Let us now take those four square walls of the Temple (each 600 feet in length) and transport them to center over the Dome of the Rock some 1000 feet north of the Gihon Spring. The TOWER would indeed fit well into the enclosure known as the Haram esh-Sharif. But its southeast corner would NOT be located in the bottom of the Kidron Valley as Josephus said it was (it would be up on the level area of the Haram), nor would its northeast corner be precipitous and over the Kidron Valley as Josephus also reiterated. Indeed, if the Temple stood over the Dome of the Rock, the Temple platform on top of a 40-story skyscraper would have been higher than the top summit of the Mount of Olives. In no way was this the proper scenario. If, however, one will return the Temple and its dimensions (as Josephus gave them) to the Gihon Spring site, everything fits perfectly. What this shows is the fact that the walls around the Haram esh-Sharif are NOT those of the former Temple. They are those of Fort Antonia (which are not a square of 600 feet, but of much larger — over double the size of the Temple). Even the walls of the Haram are not precisely rectangular. They are trapezium in shape. It also makes perfect sense that Titus would have wanted the Tenth Legion to be housed in this remaining fortress that survived the war that formerly overshadowed the Temple on its north side.
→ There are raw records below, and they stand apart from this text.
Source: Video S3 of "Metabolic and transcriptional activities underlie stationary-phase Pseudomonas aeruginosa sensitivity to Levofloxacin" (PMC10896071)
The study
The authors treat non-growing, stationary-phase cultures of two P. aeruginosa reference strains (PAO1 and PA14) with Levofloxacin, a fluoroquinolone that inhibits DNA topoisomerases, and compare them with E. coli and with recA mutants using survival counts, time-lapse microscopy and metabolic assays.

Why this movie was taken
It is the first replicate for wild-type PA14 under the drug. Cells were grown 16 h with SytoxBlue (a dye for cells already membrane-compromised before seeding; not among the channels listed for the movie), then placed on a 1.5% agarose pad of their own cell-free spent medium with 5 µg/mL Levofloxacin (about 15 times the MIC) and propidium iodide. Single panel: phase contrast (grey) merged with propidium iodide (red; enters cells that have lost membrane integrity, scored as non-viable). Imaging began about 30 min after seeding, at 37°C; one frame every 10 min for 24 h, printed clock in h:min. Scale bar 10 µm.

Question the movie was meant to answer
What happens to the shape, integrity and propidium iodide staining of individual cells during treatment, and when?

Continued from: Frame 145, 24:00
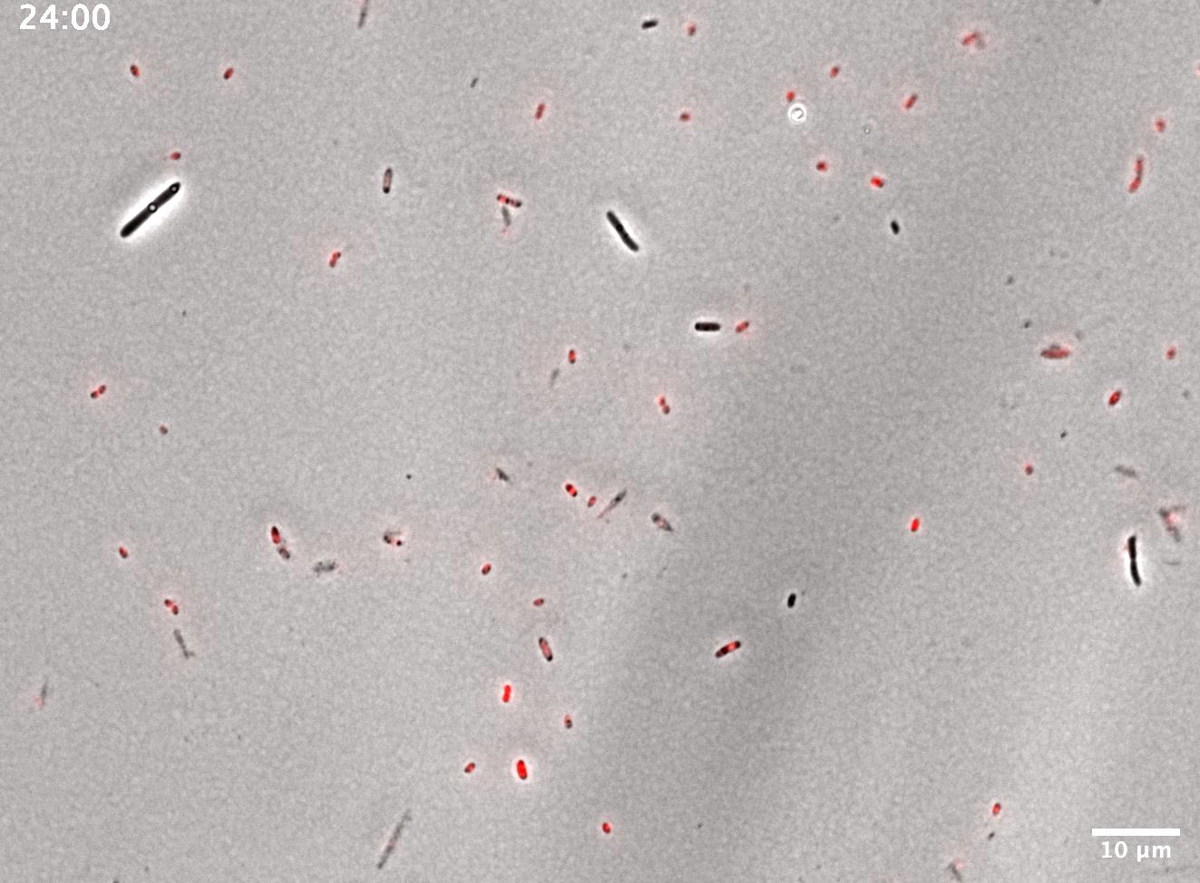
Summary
Stationary-phase PA14 cells stay alive only while an intact envelope holds in their contents. Levofloxacin traps topoisomerases on cut DNA, and here envelope failure follows, spread over a day and differing between cells. At 00:00 most cells are dense short rods, and about two in five already carry propidium iodide. Roughly three quarters of the others enlarge clearly and some divide by about 01:10, so this population is not fully non-growing. Quiet membrane breach appears by 00:40. Abrupt lysis begins by 01:20 and recurs until 11:20, mostly in cells that had elongated, with one late case at 17:40. Three dying cells are caught after losing rod shape within one frame: as stained spheres at 08:20 and 09:50, and as an oval at 09:10. Small, static rods mainly stain without bursting. Elongation slows after about 12:00, but one cell grows and constricts until about 23:30. By 24:00 about seven dense cells still largely exclude dye, including one that grew from 1.7 to 9 µm. DNA damage, SOS and pyocin-linked lysis could connect drug to envelope, but none is visible here.

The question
The movie answers partly. Descriptively it is clear: many cells elongate, several divide, and a few approach filaments (compare 00:00, 04:20 and 12:10). Integrity fails by staining with the outline kept, by staining followed by collapse, or by lysis to a pale ghost. New staining appears from 00:40 to about 18:10. Of about 39 initially unstained cells, at least 17 show abrupt loss of a dense body in themselves or a daughter, and about 14 only stain. What it cannot settle is cause: there is no untreated control, cells dead at 00:00 cannot be dated without SytoxBlue, faded ghosts can escape propidium iodide scoring, and dye exclusion does not prove viability.

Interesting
1. Growth history and RecA both seem to shape how a cell dies. Growers often burst; small static rods leak. In the study's first PA14 *recA* mutant movie, most unstained cells also elongate, yet nearly all deaths are stained rods and one lysis was seen. That fits RecA-dependent pyocin endolysin, known to drive explosive lysis elsewhere (PMC4834629). Moderately sure; few cells. Test by tracking lineages in *lys* mutants with SOS and pyocin reporters, with and without drug.

2. Fates after early growth diverge. The rod beside a stained cell above the centre reaches about 3 µm by 02:50, then arrests and stays dense. The daughter whose sibling burst at 01:20 instead grows slowly to 5.8 µm and constricts deeply at mid-cell. Persistent growth is clear; late septation is likely. Slow growth may limit damage, or this cell may carry few breaks. Test by washing out drug, following regrowth, and imaging FtsZ and a DNA-break reporter.

3. Cytoplasmic indentations can reverse. One rod above the centre opens a gap by 18:30, closes it by about 21:00 and never stains. A central rod notches from 05:00, recovers by 08:10, regrows, and bursts at 17:40. Both may be reversible plasmolysis; the longest cell's round spots are probably inclusions or vacuoles. Fairly sure of reversal, unsure of causes. Test with membrane and periplasmic markers, osmotic shifts and Nile red.

What happened to the stones of the Temple? All of the Temple and its walls were torn down to their foundations just as Jesus prophesied they would be. As a result of this fact, let us not get the two different buildings (Fort Antonia and the Temple) mixed up as all scholars and religious leaders have done since the time of the Crusades. It is time to get back to this truth of the Bible. The Haram esh-Sharif is NOT the site of the Temples. People in Jerusalem are now fighting over the wrong areas. All should read my book “The Temples that Jerusalem Forgot” where the historical evidence shows (without doubt) that the real place of the former Temples was over the Gihon Spring on the southeast ridge.
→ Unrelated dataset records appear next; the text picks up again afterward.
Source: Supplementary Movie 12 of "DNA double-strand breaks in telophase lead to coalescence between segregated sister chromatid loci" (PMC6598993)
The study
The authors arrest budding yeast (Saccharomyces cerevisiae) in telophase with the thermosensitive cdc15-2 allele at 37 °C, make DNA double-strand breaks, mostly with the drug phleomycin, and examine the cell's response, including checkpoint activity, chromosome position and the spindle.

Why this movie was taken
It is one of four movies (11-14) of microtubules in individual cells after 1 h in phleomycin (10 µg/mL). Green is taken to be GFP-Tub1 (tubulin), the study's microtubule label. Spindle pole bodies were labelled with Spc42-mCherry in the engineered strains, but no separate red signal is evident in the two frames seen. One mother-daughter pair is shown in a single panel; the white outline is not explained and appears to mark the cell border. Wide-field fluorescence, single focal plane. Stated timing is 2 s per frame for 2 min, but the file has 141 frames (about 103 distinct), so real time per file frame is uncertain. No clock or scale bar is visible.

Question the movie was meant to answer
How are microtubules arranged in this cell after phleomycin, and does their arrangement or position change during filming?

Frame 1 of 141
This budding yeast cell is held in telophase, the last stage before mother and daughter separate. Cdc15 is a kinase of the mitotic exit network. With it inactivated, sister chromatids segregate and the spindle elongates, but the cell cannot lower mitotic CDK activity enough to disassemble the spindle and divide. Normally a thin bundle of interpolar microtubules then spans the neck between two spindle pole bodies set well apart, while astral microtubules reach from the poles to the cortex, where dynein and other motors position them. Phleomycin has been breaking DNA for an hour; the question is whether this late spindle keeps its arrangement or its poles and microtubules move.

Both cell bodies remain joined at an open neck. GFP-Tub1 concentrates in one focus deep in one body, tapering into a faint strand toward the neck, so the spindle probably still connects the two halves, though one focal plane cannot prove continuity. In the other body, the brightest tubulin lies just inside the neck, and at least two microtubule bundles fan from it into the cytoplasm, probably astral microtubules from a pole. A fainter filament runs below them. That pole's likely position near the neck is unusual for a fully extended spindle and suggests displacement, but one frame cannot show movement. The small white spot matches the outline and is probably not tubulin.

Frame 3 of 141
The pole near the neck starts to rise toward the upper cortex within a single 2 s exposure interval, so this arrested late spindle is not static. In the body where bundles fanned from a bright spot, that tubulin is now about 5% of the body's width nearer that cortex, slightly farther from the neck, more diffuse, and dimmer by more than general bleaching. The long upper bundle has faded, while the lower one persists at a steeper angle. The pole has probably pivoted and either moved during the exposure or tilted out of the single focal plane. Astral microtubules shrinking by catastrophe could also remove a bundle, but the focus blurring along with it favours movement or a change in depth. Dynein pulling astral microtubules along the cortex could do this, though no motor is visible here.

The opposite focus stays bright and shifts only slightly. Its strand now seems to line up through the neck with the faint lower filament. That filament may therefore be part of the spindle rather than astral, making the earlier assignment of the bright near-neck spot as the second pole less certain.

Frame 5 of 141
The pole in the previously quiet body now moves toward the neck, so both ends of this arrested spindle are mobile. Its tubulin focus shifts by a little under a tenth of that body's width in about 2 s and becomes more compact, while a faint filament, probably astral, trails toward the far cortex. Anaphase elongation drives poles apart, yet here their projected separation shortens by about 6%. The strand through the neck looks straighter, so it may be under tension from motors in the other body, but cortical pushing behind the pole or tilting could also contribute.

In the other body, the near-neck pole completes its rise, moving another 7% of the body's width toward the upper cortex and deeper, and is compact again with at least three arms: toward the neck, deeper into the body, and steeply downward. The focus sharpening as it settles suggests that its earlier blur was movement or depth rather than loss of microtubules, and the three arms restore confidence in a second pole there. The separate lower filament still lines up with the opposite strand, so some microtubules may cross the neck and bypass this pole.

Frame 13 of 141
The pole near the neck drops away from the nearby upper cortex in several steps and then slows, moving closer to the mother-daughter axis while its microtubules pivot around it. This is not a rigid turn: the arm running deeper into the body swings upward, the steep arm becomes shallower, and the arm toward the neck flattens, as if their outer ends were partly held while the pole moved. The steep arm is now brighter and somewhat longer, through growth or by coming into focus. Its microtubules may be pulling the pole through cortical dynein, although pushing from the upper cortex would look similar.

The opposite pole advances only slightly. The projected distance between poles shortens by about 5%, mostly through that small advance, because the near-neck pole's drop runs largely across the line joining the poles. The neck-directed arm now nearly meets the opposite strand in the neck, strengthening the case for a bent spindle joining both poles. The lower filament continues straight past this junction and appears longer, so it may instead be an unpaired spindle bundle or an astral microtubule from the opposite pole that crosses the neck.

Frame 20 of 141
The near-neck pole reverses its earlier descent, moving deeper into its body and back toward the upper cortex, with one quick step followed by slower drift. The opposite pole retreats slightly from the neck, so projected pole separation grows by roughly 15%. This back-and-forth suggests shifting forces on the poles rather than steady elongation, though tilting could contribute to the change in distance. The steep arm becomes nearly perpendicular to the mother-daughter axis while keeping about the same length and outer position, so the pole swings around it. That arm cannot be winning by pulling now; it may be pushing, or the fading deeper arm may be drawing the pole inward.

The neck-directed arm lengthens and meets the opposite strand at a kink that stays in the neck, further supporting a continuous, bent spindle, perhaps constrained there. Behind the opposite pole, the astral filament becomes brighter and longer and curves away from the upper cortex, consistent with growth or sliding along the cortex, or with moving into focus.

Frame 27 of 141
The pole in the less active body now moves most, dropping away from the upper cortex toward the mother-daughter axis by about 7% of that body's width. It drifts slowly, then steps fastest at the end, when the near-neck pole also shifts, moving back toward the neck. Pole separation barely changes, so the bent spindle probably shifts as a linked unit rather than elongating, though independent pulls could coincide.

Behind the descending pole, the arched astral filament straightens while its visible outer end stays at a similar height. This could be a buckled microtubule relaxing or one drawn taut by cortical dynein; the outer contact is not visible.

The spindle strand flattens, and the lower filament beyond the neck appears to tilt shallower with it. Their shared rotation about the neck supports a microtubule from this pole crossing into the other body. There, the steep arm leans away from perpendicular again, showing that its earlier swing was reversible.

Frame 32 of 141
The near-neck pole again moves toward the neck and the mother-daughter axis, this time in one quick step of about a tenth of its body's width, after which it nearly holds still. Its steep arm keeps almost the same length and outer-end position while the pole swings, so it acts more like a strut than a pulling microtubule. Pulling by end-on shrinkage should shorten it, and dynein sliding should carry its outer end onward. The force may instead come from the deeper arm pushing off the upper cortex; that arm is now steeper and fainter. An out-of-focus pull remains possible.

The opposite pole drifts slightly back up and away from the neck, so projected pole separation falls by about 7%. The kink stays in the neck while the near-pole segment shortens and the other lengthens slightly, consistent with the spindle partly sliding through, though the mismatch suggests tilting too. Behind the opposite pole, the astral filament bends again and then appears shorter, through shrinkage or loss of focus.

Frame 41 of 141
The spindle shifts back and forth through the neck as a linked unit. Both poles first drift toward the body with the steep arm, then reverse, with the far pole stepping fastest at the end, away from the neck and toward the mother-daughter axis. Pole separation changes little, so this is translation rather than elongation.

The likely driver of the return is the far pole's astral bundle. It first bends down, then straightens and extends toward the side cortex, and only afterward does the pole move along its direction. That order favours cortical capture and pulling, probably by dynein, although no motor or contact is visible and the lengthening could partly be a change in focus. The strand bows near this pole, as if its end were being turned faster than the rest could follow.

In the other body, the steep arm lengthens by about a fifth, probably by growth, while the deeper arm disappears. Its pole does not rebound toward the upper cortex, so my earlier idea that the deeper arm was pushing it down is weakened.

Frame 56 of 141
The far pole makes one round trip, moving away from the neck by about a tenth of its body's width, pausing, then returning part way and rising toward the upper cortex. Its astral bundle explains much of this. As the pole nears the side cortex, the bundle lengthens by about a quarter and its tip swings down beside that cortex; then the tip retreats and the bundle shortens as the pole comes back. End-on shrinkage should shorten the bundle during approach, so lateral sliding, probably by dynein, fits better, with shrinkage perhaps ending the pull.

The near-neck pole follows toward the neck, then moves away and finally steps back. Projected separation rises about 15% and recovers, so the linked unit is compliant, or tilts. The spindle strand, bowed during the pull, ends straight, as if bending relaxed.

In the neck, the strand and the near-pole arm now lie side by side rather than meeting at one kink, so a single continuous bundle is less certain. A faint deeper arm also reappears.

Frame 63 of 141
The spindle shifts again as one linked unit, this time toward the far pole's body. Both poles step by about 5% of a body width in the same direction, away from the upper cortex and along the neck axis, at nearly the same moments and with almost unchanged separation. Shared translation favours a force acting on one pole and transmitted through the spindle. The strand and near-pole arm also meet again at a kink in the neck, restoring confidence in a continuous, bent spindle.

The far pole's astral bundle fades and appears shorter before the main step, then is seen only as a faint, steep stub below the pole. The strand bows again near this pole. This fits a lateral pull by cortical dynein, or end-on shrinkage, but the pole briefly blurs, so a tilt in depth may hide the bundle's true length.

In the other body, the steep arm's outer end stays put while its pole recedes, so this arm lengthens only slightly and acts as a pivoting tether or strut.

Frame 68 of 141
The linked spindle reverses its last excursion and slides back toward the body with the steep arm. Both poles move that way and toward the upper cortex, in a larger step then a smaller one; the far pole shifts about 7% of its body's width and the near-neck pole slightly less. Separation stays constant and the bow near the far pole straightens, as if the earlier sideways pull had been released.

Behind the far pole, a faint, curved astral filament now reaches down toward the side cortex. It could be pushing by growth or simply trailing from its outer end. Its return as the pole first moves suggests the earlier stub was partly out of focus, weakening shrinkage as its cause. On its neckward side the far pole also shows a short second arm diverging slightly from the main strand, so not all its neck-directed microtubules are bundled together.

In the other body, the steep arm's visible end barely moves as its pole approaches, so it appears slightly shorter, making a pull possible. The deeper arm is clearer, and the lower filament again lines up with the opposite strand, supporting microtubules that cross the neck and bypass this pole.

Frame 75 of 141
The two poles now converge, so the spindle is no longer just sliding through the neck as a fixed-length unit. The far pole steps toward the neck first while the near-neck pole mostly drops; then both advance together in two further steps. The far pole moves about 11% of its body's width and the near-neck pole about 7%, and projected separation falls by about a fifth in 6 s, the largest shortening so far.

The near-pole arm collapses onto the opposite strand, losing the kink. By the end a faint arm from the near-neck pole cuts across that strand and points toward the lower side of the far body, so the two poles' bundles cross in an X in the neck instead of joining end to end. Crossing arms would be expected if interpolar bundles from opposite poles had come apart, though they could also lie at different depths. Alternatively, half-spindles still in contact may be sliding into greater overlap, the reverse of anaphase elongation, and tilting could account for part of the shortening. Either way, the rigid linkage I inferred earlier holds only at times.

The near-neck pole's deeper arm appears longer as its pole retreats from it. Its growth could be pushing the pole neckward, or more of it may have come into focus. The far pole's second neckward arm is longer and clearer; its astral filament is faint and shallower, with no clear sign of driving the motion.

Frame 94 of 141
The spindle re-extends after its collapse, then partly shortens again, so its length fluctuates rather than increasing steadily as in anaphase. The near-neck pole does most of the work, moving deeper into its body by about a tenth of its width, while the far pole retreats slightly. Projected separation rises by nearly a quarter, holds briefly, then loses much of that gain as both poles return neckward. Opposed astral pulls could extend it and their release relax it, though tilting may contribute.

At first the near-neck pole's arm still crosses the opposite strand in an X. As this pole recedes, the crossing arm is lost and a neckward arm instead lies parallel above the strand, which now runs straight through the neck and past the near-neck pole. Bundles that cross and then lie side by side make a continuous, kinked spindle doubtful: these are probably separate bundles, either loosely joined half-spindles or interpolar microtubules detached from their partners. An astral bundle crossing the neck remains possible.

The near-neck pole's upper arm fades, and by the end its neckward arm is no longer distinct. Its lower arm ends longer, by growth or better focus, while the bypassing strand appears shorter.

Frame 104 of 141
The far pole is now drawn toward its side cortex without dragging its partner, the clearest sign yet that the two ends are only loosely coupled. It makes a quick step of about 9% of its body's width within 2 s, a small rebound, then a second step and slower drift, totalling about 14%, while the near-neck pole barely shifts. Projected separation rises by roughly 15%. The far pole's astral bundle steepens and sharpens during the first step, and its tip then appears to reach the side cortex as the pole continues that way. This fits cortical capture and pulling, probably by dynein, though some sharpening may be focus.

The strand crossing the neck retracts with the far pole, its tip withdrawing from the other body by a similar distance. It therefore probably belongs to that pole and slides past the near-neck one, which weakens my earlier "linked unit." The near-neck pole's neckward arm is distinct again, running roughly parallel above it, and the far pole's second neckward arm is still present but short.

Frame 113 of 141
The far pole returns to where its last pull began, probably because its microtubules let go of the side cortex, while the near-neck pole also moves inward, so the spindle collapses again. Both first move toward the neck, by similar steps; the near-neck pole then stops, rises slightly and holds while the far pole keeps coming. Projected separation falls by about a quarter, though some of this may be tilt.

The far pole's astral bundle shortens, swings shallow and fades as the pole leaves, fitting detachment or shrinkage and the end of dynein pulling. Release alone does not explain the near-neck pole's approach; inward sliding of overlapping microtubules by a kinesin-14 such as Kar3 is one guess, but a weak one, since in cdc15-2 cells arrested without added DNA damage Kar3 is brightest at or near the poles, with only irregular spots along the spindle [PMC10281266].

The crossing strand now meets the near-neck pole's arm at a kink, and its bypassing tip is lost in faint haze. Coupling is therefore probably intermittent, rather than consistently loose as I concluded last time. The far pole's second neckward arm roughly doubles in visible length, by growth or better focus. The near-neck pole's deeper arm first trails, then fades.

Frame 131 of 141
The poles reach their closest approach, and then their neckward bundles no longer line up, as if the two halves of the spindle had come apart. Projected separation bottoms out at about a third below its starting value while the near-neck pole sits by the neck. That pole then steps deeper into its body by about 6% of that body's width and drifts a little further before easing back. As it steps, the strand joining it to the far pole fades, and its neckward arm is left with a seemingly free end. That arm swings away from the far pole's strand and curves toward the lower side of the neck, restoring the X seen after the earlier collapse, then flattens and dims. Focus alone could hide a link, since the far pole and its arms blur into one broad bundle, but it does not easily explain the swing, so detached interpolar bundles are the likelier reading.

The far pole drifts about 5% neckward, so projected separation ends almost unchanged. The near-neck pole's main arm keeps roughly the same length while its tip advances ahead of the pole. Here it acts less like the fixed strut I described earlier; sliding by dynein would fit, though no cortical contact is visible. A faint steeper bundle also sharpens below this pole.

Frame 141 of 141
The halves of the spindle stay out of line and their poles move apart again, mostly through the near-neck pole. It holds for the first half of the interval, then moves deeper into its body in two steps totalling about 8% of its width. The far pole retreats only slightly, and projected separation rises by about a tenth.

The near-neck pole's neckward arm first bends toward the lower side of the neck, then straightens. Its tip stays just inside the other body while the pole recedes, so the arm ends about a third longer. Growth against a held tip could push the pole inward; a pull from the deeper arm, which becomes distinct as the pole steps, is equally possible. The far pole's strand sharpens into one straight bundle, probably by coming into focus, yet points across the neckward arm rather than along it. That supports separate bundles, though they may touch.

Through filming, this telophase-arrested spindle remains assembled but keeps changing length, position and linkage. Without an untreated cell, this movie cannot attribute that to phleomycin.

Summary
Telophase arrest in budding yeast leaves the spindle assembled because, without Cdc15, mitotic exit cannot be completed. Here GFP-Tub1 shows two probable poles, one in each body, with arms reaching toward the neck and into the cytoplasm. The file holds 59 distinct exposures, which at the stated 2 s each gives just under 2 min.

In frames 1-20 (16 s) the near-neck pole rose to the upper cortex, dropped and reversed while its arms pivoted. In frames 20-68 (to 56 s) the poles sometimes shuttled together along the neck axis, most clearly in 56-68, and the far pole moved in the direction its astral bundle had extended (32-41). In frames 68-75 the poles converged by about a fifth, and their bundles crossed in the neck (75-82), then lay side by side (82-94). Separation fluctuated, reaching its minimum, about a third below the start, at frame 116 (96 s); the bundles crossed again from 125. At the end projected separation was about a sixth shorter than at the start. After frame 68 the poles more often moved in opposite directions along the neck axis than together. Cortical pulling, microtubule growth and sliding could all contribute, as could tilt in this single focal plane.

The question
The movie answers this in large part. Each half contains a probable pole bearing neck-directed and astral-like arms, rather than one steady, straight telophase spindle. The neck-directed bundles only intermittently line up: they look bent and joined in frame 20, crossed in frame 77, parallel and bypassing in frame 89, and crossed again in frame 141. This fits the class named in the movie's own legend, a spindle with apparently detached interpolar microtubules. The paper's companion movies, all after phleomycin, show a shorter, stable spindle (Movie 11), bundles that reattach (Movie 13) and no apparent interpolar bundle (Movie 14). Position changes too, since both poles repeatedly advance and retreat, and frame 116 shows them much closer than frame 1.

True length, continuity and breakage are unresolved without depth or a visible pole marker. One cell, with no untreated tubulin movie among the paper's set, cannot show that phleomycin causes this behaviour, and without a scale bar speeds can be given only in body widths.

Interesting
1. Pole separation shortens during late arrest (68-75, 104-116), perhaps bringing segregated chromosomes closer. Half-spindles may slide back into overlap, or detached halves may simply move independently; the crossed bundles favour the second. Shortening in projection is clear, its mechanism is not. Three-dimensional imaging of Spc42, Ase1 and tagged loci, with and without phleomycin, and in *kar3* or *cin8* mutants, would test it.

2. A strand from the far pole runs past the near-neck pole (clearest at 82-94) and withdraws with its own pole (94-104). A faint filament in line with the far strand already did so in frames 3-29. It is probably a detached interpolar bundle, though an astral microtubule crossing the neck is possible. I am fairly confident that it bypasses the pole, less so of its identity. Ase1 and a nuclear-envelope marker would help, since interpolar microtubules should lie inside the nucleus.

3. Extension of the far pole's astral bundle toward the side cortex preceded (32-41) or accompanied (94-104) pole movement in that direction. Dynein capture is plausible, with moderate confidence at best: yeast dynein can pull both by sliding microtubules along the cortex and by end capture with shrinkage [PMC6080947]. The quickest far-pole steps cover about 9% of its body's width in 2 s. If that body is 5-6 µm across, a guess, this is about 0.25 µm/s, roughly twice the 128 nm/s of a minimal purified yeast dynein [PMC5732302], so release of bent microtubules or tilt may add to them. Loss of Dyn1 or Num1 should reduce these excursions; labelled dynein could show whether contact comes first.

The Western (Wailing) Wall of the Jews

This abridgment of my book on the Temples needs a concluding comment regarding the Western (or Wailing) Wall where the Jewish people now congregate as their holiest of places in Judaism. On my Web Page on the Internet (where I have an abundance of historical information from early and even modern Jewish scholars), I show that the Jewish people paid no attention whatever to the present Western (Wailing) Wall until they finally took over the site from the Muslims (about 1570 C.E.) who in turn had renovated it from being a Christian holy place where Christian women would discard soiled undergarments. The Wailing Wall as a Jewish holy place is a modern invention that was selected for Jewish worship (without the slightest historical precedent) by one of the greatest mystics of the Kabbalistic age. His name was Isaac Luria (called “the Lion”) who in his many geographical mistakes (as I show in my research writings) selected the Western Wall as a holy place for the Jews to assemble. Rabbi Luria only sanctified and initiated this Western Wall in the last part of the sixteenth century – only 430 years ago.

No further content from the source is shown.